苏亮还是不放心的守在门口,很快南阳公主就带着侍来到书房。
看到主母花容失色的样子,苏亮也只能插手叹气摇头,南阳公主连忙撇开侍女,推门进入书房。
此时的萧宝夤坐在书桌后,等到南阳公主进了书房他才说道:
“殿下,我平日里待你如何?”
听到“殿下”的称呼,南阳公主心中一颤,她最了解丈夫的性情,身为前南齐宗室,萧宝夤相当高傲,成婚后在内宅从来不称呼自己“殿下”。
南阳公主也知道丈夫的性格,所以也命令自己的侍女不要称呼自己殿下,平日在府内都以“大娘子”,“国公夫人”来称呼南阳公主。
丈夫突然称呼自己殿下,南阳公主慌张的说道:“夫君这是怎么了?自成婚以来夫君对我极好,皇姐皇妹都羡慕我们夫妻,何故此问?”
萧宝夤说道:“既然如此,殿下为何要害我!?”
“什么?”
萧宝夤突然上前,死死抓住南阳公主的手腕说道:“此番改铸佛钱,宗王公主全部都知情!为何殿下不知?”
南阳公主雪白的手腕被萧宝夤勒的出红印,她苦着脸说道:“夫君!这些日子妾身都在潜心礼佛,从未进宫,当真不知啊!”
南阳公主平日里养尊处优,哪里被萧宝夤这样对待过,她梨花带雨的说道:“夫君,您弄疼我了。
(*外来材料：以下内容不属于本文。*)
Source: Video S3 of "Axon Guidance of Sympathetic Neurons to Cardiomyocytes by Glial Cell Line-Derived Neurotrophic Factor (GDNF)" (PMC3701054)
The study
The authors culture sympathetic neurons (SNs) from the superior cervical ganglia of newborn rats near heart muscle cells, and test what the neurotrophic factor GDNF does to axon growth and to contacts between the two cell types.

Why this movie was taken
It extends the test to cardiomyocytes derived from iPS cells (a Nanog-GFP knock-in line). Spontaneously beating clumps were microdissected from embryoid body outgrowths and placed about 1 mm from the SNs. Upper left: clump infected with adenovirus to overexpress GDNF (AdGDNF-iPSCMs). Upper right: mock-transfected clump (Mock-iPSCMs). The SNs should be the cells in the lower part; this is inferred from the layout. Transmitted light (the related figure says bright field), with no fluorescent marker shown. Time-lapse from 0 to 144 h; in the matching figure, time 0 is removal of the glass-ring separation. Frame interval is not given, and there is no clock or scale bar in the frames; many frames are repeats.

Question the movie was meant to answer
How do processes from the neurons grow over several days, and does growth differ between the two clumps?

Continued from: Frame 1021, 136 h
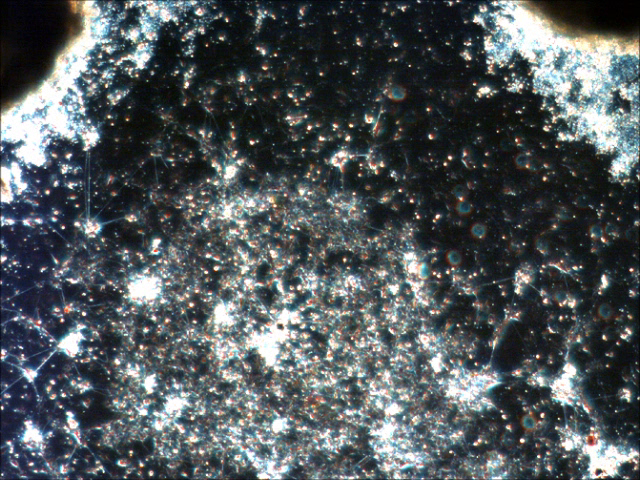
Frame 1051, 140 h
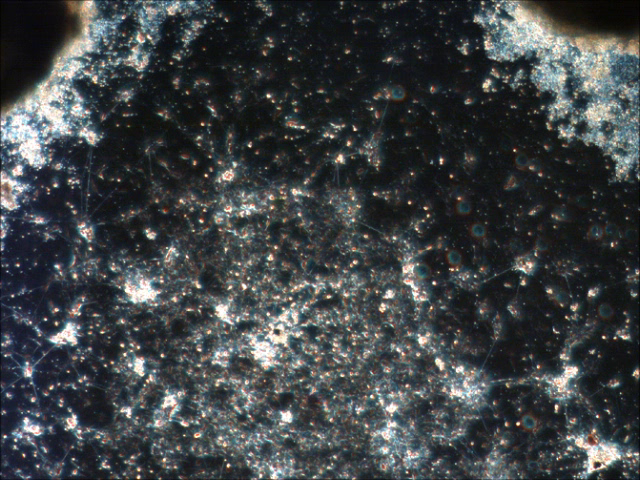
The neurons are holding their link to the patch beside the AdGDNF clump. The two fine threads seen at 136 h still run from the node to the patch edge, though they look fainter in this dimmer image and the node has shifted slightly. Some straight bundle has now left this node toward the patch in every image since 116 h, as adherent, tensioned neurites would, although its outer end was sometimes hard to trace. It still ends in attached material, so cardiomyocyte contact remains unproven.

On the mock-facing shoulder, the oval opening loses its outline. A straight cord now ties the shoulder to the outer cluster, and a second thread angles outward, probably as neurites pull free of the rim and straighten. A cluster farther out keeps its thread back toward the network, but nothing visibly reaches the mock patch, which looks more broken up while its edge barely moves.

Near the midline, the strand lengthens again, so its shortening at 136 h was temporary. The left-flank node becomes star-shaped as its cord to the hub thins. The leftward bias persists without clearly growing.

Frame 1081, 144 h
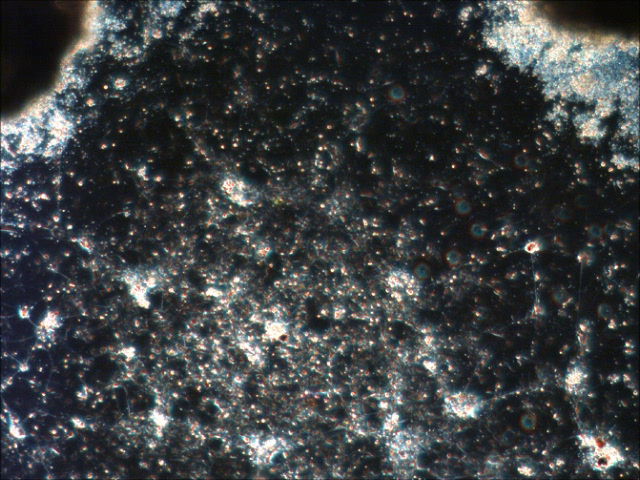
The neurons' link to the patch beside AdGDNF has largely given way. The paired threads held through 140 h are gone, the node that anchored them has flattened, and the patch edge they met has drawn back. One faint, beaded thread still hangs from the patch toward the front, but it does not clearly join the node. Tension on a retreating anchor probably broke or detached the neurites, with beading perhaps reflecting slack or degenerating axon.

The mock-facing side behaves differently. The shoulder mass contracts and rounds up but keeps its straight cord to the outer cluster, so that sideways bundle outlasts the AdGDNF link. Farther out, two small clusters stand on straight threads; the more advanced has moved outward since 140 h, probably the tethered outpost carried forward by cell migration. None reaches mock. Elsewhere the network trades reach for compaction: the midline strand disappears, the front cluster beside it enlarges, and the left-flank hub loses the cord to its neighbour.

Across six days, denser growth and a link lasting about a day favour AdGDNF. Yet unequal distances, cells beside that clump and untraced cardiomyocyte contact mean this movie alone cannot prove attraction.

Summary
Newborn sympathetic neurons extend neurites by growth cones, which read adhesion and target-derived factors; neurites adhere into bundles and pull on their anchors. Here the presumed neurons began as small clusters joined by short strands (0 h). By 28 h, a round aggregate, probably a ganglion fragment, had a broad radial fringe, while flank clusters became star-shaped and linked by straight, apparently tensioned cords. By 68 h, fine outgrowth, probably neurites mixed with migrating cells, formed a continuous carpet as the aggregate's core shrank to about a fifth of its early area. From 52 h the front advanced mainly on the AdGDNF side, with a branching web there at 96–104 h. A cord met the patch attached beside that clump at 116 h; a bundle stayed on its node through 140 h, its outer end sometimes too faint to trace, and was gone by 144 h. Mock tissue withdrew farther, uncovering an attached patch, whereas cells probably spread outward from the AdGDNF clump from about 48 h. By 144 h the carpet was thinner and cells had gathered into compact clusters, so growth ended in remodelling rather than stable innervation.

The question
The movie answers this partly. Over days, processes extend, bundle, retract and regrow rather than advance steadily. Growth does differ: coverage of the strip ahead of the AdGDNF-facing front rose from about 5% at 44 h to a peak near 27% at 96 h, then held around 15–20% outside one overbright image, while the matching mock-facing strip stayed near 6–11%. The only traced link, at 116–140 h, also lies on the AdGDNF side. Growth toward mock was not absent: a midline strand leaned that way from 100 to 140 h, and outer processes and tethered clusters persisted at 80–144 h, but none reached the mock patch. This fits GDNF promoting or attracting axons. However, the link ends in cells or material beside the clump, not traceable cardiomyocytes. Mock tissue withdrew farther, and only one pair of clumps is shown. Without axon labels, attraction cannot be separated from general growth promotion, distance or motile cells.

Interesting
1. The two patches probably arise differently. The mock patch is exposed as its clump withdraws, its outer edge almost fixed from 56 to 104 h. Beside AdGDNF, bright cells cover ground that was nearly bare until 48 h, filling almost half of a strip by 76 h, so cells probably migrate out and then meet the neurites. The difference is clear; cell identity and origin are uncertain. Staining for vimentin, cardiac troponin and laminin, with tracked nuclei, would test whether GDNF tissue sheds stromal cells that guide axons.

2. The round aggregate's core shrinks mostly between 20 and 48 h, while its fringe peaks near 40 h and then thins into the carpet, suggesting that it exports cells as well as neurites. Schwann cells are known to migrate out of superior cervical ganglion explants along axons (PMC3445819). I am moderately confident; cell death, compaction or cover by the bright fringe could also shrink it. Tracking nuclei, with neuronal, glial and death markers, would distinguish these.

3. Cords repeatedly merge, straighten and vanish, and the carpet thins into clusters by 144 h. In olfactory axons, bundling reflects adhesion competing with tension (PMC5478281); here tension may win where neurites lack firm targets, or neurons may be degenerating. The remodelling is clear; its cause is a guess. Laser cutting for recoil, stronger laminin coating, and survival dyes with added NGF would separate these.

”
萧宝夤却没有因为妻子求饶而放过,他用力推开南阳公主,甚至将她推倒在软塌上,再次抓住南阳公主的脸说道:“礼佛礼佛!以为我不知道你所求何愿?你是不是要让让我这辈子都幽居洛阳?就和那宋王刘辉一样?”
南阳公主说不出话来,挣扎得捶打软塌,但是萧宝夤依然毫不怜惜的说道:
“自从成婚以来,我从不碰别的女人,更不纳妾,对你也是锦衣玉食供着,可是你至今就生育一子,万一有什么差池,是想要让我萧家血脉断绝吗?”
“如今还要我像那刘辉一样,在后宅伺候你不成?”
南阳公主已经快要窒息,萧宝夤这才松开手来,他擦了擦手说道:“我为了你们元家江山不惜攻打故国,把我逼急了绝不会像刘辉那样软弱!”
说完这些,萧宝夤丢下绢帕直接离开了书房,只留下南阳公主在低声哭泣。